Here we provide a paddlepaddle dinov2 for finetuning https://github.com/PaddlePaddle/PASSL/tree/main/tasks/ssl/dinov2

XiaohuJoshua commented 1 year ago

I found it seems to be the problem of total batch size, when I use one node with 8 gpus, I got the result of 86.27%. Before that, I just use one node with one gpu.

EddieAy commented 1 year ago

I found it seems to be the problem of total batch size, when I use one node with 8 gpus, I got the result of 86.27%. Before that, I just use one node with one gpu.
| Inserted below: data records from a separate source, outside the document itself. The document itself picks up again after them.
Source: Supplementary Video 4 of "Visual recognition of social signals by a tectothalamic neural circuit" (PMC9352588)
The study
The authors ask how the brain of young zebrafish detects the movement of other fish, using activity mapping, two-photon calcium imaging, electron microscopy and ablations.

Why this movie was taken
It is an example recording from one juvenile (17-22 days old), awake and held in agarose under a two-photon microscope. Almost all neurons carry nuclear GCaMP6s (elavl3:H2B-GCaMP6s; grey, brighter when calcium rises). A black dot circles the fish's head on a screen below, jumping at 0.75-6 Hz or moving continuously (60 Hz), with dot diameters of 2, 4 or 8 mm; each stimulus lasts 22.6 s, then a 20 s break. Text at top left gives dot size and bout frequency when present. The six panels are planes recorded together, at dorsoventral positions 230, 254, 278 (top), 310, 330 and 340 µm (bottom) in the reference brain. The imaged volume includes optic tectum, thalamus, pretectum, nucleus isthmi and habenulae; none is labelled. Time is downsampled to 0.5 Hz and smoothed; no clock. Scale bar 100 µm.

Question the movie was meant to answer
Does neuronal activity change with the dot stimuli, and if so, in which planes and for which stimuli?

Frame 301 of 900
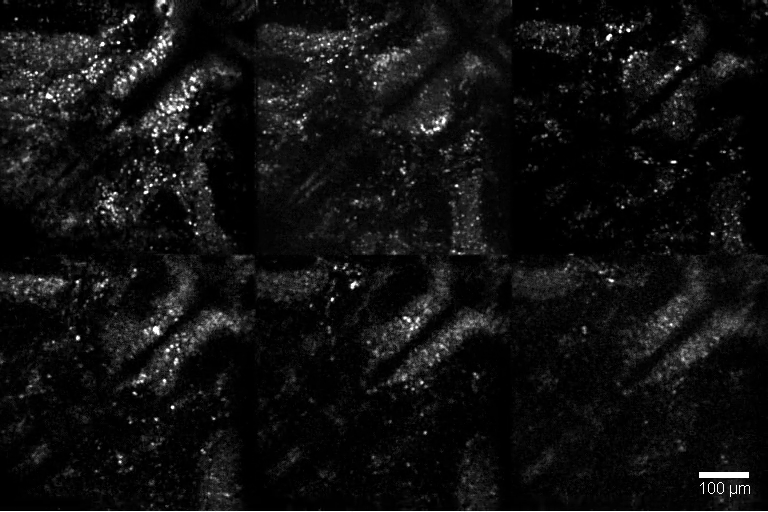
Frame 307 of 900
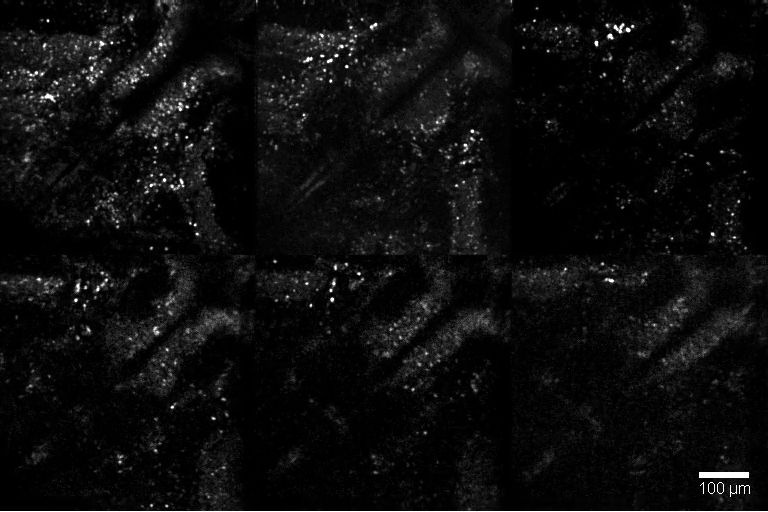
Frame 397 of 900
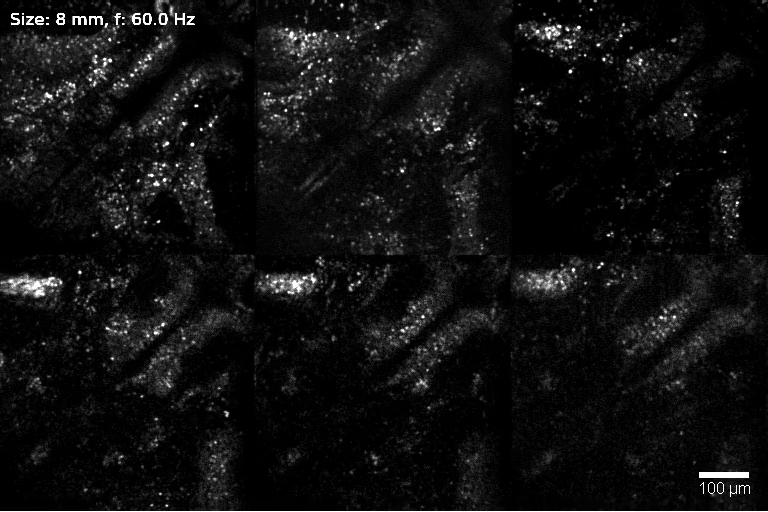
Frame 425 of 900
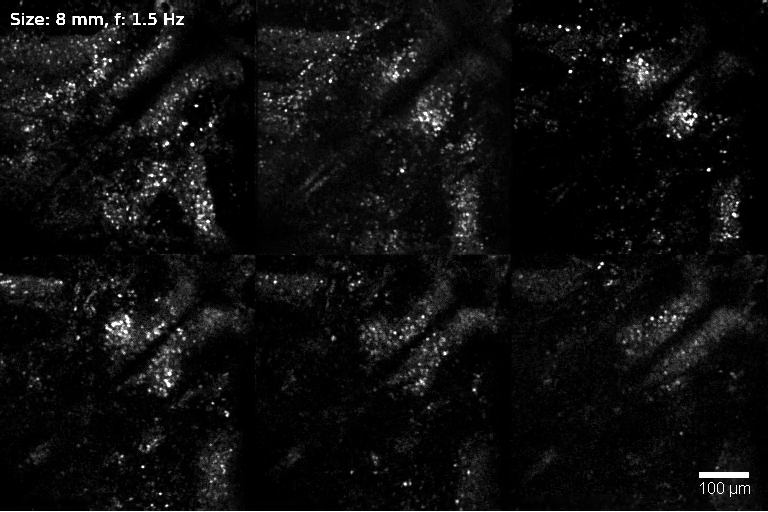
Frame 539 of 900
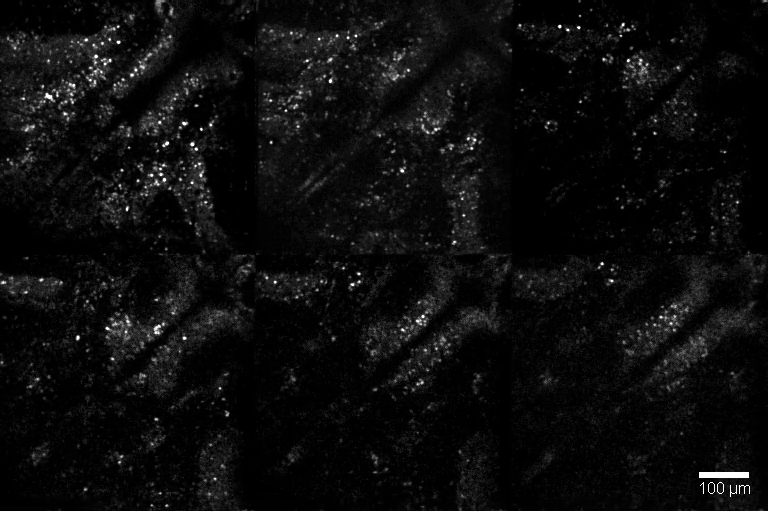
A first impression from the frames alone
Delayed start-up clusters occupy a band segment different from the one dots usually drive. Seen: very bright sparse nuclei appear at the inner band ends at 307-308 and again at 607, several seconds after the midline burst. At 230 µm the active patch at 607 is the end next to the pocket, whereas dots at 231, 488, 642 and 873 light a patch farther along the same band. Inference: since the dot is on a screen below, the other segment may represent visual space the dots do not cover, for example the upper or frontal field illuminated by the scanning laser. Alternatively it is pretectal or a motor-related ensemble recruited by a startle or orienting attempt. The delay suggests a relay or a behavioural event rather than a direct flash response.

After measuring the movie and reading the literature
Slow, dot-insensitive cells brighten when recordings start
In one young zebrafish, 74 of 2,011 measured nuclei brightened slowly at two or more of three recording starts, peaking about 8-12 seconds in, and none of them belonged to the cells reliably driven by moving dots; the claimed switch to another part of the same cell band occurred at only one of three starts.

What cannot be tested comes first: the movie has no eye or tail record, no scan-only or screen-only control, no elevated stimulus and no atlas registration. Cause and anatomy are therefore inference.

The movie joins three ten-minute recordings starting at frames 1, 301 and 601. At each start, midline cells flash in the first frame and fade within 8-10 s time constants. A second group is slower: 74 of 2,011 nuclei peak late at two or more of three starts, mostly 8-12 s in. Chance triplets of times reach 74 in 0.3% of draws, and maps over all nuclei correlate across starts at 0.45-0.62 against a surrogate 99th percentile of 0.42, though the surrogate maximum is higher, 0.73. Image shift and general brightness do not explain it, and 54 equally bright onset cells peak at once, so indicator slowness alone does not either.

'Delayed start' is too strong. The median slow cell is already at 37% of peak in the first frame; a drive of about 6-8 s beginning near scan onset suffices.

The headline claim of a different band segment holds at one of three starts. The 230 um band end averages -0.05, -0.14 and 0.73, and it brightens more with dots at frame 247 (0.91). In deeper planes the band-end averages are mixed: late at three of three starts at 278 um, two of three at 310 um and on the right at 254 um, inconsistent at 330 um, and at none on the left at 254 um.

What survives is cell identity. None of the 74 is among the 235-240 reliable dot cells, with about nine expected. They are not wholly silent: 48 of 74 reach half their start-up amplitude in at least one of 33 dot trials. They are also not one nucleus: 32 lie near band ends, 42 elsewhere, with no significant mirror symmetry.

The best explanation, about 60%, is a sustained response to the light change when scanning or the screen starts. A behavioural or arousal event is the main rival, as pretectal hunting cells show weak spot responses. Uncovered visual space is not supported for the segment it was proposed for.

The source material I saw does not report start-up activity (Fig. 2, Extended Data Figs 3-5 and 8, Methods); Fig. 4 was not opened. The nearest known work describes transient and sustained light responses in larval thalamus and habenula. This is a modest new case of a known kind, in one fish, and a caution about recording starts.

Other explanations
1. Behavioural or arousal event triggered by scan start, about 25%. For: distributed ensemble, partial recruitment at 475-479 and 701-707 (28-41% of the 32 core cells), variable extra recruitment at 601. Against: similar time course at 3 of 3 starts; weak map match at those events (r 0.08-0.29). Untested: no eye or tail video.
2. Visual space the dots do not cover, about 5% as stated: the 230 um segment joins 1 of 3 starts and brightens with dots. Elevation tuning of the separate slow cells is untested.
3. Relay from the midline burst: not resolvable at 4 s sampling; the 8-12 s peak and early rise favour a sustained drive. About 5% as the whole account.
4. Indicator kinetics alone, about 3%: 54 brightness-matched onset cells peak in the first frame, but slow clearance may exaggerate the delay.
5. Focus settling, splice or smoothing, about 2%: no shift, no matching general change; axial drift in single cells was not tested directly.
6. Laser heating: unlikely, since the signal decays while scanning continues; not tested.

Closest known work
Nearest: PMC5670518 (opened, passages): larval two-photon imaging with transient and sustained light ON/OFF responses in anterior thalamus and habenula. Same: immediate and sustained response classes. Differs: larvae, controlled LED light. Left as new here: only that in one juvenile a distributed slow group at recording start excludes the reliable dot cells (0 of 74).
PMC10014075 (opened, passages): luminance-change neurons in tectum, pretectum, thalamus; differs: dimming, larvae.
PMC6783268 (opened, passages): pretectal cells anterior to the tectum, active at eye convergence with weak spot responses; supports the behavioural rival; not tied to scan start.
PMC6261574 (opened, passages): larvae avoid 860 nm but not 960 nm light, cites adult sensitivity up to about 910 nm; makes laser perception plausible, no neural data; the functional-imaging wavelength was not found in the Methods passage read.
PMC5875565 (opened, passages): late-stage larval tectal imaging, nothing on scan start in passages.
PMC11022313 (not opened; abstract): habenula light onset/offset responses.

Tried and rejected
Different band segment as a general rule: 1 of 3 starts, and brightens with dots. Mirror symmetry of cells: not significant (p=0.41), although the 254 um clusters look paired by eye. First any-trial dot test (72 of 74 cells) included label windows at 289 and 589 that run into the next start; redone without them (48 of 74). MAD selection disfavours dot cells, so repeated with raw dF/F. Relay by latency order: not resolvable at 4 s sampling. Not run: leave-one-start-out selection, axial-drift test.

https://github.com/facebookresearch/dinov2/issues/134#issuecomment-1630981911 It seems that you can use one node with 8 gpus ?

XiaohuJoshua commented 1 year ago

I found it seems to be the problem of total batch size, when I use one node with 8 gpus, I got the result of 86.27%. Before that, I just use one node with one gpu.

#134 (comment) It seems that you can use one node with 8 gpus ?

My script is like:

python -m torch.distributed.launch --nproc_per_node=8 --use_env dinov2/eval/linear.py ......

I guess the linear evaluation is fine as long as it is running with 8 GPUs.